**ASSIGNMENT**
Scan the records below and copy every line that contains the string "Several".

Records from a collection
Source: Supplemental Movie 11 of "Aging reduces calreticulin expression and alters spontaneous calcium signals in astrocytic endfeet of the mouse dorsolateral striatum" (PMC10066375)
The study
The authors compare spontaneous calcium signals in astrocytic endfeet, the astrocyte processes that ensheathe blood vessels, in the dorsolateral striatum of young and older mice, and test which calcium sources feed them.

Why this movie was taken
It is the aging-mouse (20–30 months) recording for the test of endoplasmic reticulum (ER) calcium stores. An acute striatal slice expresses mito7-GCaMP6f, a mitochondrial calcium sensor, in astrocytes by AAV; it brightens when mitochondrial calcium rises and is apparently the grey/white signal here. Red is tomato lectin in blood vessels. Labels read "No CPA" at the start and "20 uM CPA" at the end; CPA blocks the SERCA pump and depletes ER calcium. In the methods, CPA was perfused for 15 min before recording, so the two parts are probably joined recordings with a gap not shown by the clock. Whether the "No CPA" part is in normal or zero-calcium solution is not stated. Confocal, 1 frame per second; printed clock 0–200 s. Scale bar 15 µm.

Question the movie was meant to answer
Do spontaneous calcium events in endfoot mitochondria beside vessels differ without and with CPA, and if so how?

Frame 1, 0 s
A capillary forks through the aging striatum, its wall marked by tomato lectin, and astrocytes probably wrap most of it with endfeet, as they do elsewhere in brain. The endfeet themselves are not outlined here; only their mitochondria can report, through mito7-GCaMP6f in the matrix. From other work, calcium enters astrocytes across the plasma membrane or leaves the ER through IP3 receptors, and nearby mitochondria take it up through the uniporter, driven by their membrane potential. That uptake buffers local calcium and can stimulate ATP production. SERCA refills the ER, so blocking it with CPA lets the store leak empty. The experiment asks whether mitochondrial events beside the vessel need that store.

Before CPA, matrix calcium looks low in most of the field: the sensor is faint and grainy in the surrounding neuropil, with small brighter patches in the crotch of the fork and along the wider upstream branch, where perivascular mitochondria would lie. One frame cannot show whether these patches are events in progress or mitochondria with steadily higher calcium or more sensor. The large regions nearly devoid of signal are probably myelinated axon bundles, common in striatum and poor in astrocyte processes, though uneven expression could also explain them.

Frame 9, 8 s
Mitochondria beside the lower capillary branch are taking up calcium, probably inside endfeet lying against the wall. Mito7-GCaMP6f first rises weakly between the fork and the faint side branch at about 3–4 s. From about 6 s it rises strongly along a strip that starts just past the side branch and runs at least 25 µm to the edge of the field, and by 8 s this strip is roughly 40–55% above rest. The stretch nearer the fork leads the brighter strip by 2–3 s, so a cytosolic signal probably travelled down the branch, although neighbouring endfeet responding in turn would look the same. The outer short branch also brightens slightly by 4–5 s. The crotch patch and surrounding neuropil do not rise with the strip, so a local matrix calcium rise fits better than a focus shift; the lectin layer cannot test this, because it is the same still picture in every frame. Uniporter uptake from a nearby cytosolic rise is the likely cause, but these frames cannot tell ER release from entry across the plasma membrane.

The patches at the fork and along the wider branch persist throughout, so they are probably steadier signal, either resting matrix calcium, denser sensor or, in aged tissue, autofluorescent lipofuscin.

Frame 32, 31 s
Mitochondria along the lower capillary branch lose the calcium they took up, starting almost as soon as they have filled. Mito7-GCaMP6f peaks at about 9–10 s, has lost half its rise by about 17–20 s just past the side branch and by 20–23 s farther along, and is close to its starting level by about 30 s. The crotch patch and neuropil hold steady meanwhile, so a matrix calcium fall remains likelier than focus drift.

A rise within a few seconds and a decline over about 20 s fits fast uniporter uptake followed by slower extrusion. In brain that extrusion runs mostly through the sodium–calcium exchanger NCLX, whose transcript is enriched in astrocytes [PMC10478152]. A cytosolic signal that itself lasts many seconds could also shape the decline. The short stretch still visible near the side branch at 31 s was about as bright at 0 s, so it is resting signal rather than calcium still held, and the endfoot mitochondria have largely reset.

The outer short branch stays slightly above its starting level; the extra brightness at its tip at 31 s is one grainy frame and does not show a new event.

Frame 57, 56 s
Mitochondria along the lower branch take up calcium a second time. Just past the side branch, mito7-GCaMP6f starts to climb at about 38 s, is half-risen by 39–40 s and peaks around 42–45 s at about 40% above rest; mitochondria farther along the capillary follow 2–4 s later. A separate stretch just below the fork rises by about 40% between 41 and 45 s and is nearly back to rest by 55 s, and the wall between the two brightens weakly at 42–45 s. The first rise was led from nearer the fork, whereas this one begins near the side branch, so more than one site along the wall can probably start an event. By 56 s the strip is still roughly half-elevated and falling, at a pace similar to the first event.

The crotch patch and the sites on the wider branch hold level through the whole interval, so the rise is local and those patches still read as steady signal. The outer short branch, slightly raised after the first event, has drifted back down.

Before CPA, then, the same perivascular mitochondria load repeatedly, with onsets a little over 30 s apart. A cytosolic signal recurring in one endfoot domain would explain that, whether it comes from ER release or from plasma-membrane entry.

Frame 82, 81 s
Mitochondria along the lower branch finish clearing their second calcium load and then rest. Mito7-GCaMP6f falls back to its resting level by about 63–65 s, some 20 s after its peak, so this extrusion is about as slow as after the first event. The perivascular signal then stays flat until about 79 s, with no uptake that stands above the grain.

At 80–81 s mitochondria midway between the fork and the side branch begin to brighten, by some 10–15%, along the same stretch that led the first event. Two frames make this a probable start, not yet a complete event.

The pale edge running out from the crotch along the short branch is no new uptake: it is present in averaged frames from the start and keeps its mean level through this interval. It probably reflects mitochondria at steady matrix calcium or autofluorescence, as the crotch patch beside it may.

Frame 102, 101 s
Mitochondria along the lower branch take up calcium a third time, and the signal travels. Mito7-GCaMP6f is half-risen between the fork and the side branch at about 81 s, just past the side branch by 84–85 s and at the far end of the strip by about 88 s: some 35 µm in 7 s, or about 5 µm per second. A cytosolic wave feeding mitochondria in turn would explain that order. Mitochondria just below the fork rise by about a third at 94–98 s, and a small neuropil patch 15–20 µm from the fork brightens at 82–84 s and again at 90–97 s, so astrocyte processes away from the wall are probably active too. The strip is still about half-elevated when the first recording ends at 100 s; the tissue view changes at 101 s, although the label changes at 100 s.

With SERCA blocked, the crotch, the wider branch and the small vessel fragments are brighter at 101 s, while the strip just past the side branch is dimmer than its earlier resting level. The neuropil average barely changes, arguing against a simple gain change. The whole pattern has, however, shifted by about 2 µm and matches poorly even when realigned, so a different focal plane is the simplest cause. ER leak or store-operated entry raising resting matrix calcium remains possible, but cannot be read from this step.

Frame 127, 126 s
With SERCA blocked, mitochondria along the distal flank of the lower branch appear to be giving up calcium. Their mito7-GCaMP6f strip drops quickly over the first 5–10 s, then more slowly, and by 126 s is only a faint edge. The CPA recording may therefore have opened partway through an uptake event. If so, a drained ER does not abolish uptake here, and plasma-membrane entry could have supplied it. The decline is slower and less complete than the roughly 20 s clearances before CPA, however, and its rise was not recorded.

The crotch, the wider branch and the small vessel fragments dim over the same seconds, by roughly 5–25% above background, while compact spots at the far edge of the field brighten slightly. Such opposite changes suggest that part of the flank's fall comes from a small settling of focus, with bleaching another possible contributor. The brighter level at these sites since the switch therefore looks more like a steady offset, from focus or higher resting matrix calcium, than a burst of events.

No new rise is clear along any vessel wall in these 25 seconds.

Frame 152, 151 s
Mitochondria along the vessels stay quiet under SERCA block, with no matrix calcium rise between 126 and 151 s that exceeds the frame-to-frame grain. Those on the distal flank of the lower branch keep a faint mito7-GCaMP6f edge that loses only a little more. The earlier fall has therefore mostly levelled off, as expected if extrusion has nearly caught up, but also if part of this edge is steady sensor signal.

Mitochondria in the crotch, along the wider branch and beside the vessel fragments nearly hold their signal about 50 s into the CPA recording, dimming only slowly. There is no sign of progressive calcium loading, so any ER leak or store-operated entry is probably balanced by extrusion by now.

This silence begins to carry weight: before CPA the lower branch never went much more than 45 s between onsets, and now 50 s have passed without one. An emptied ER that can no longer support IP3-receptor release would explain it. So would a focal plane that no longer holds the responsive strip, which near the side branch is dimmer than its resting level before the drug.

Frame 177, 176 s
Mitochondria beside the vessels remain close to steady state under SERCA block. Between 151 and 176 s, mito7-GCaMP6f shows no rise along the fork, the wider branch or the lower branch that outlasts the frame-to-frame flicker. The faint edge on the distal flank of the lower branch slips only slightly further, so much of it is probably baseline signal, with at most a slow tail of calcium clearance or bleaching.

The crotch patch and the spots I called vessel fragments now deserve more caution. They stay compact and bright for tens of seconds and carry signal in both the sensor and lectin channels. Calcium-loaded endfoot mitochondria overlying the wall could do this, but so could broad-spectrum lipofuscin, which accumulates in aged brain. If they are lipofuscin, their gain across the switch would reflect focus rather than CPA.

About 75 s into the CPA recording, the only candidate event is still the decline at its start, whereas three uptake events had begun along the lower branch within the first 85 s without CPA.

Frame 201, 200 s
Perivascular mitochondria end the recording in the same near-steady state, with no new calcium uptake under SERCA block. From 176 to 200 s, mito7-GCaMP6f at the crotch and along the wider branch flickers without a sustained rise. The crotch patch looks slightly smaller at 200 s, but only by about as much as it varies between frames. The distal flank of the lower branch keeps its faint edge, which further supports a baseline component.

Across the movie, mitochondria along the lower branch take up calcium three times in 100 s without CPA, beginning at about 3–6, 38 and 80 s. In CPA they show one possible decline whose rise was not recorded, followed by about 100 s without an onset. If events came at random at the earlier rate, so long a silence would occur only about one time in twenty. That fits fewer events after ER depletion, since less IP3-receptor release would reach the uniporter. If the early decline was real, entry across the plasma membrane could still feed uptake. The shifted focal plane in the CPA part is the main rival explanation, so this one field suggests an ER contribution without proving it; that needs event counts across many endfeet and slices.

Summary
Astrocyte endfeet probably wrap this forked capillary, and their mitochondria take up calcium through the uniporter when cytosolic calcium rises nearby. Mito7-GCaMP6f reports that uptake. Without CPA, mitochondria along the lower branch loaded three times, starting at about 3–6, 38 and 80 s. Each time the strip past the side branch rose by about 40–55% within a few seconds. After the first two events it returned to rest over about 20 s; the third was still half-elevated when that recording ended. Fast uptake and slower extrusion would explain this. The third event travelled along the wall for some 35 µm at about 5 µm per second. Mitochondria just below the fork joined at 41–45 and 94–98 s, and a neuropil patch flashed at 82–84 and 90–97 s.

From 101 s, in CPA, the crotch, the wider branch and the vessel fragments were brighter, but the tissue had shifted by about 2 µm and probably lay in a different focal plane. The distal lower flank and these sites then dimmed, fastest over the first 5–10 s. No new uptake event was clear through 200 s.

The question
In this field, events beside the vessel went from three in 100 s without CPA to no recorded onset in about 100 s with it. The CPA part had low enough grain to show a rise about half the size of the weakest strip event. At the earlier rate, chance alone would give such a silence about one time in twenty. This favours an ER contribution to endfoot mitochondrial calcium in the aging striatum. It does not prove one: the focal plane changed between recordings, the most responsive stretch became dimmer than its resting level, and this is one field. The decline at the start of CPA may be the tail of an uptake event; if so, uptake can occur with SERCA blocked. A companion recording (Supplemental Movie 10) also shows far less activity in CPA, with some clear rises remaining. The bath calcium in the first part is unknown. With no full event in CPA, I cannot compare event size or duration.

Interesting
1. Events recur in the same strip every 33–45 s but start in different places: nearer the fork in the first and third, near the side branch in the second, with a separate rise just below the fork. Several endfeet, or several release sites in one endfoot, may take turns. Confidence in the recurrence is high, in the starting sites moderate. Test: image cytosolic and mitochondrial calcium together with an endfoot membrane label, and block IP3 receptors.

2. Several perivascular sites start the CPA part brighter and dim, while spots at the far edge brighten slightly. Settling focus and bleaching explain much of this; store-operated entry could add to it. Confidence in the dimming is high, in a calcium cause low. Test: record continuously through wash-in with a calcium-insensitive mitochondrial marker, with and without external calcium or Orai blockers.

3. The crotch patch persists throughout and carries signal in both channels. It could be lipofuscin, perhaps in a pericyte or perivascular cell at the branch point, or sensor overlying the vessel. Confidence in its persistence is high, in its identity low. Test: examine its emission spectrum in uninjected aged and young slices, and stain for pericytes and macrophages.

**TASK SOLUTION**
1. Events recur in the same strip every 33–45 s but start in different places: nearer the fork in the first and third, near the side branch in the second, with a separate rise just below the fork. Several endfeet, or several release sites in one endfoot, may take turns. Confidence in the recurrence is high, in the starting sites moderate. Test: image cytosolic and mitochondrial calcium together with an endfoot membrane label, and block IP3 receptors.
2. Several perivascular sites start the CPA part brighter and dim, while spots at the far edge brighten slightly. Settling focus and bleaching explain much of this; store-operated entry could add to it. Confidence in the dimming is high, in a calcium cause low. Test: record continuously through wash-in with a calcium-insensitive mitochondrial marker, with and without external calcium or Orai blockers.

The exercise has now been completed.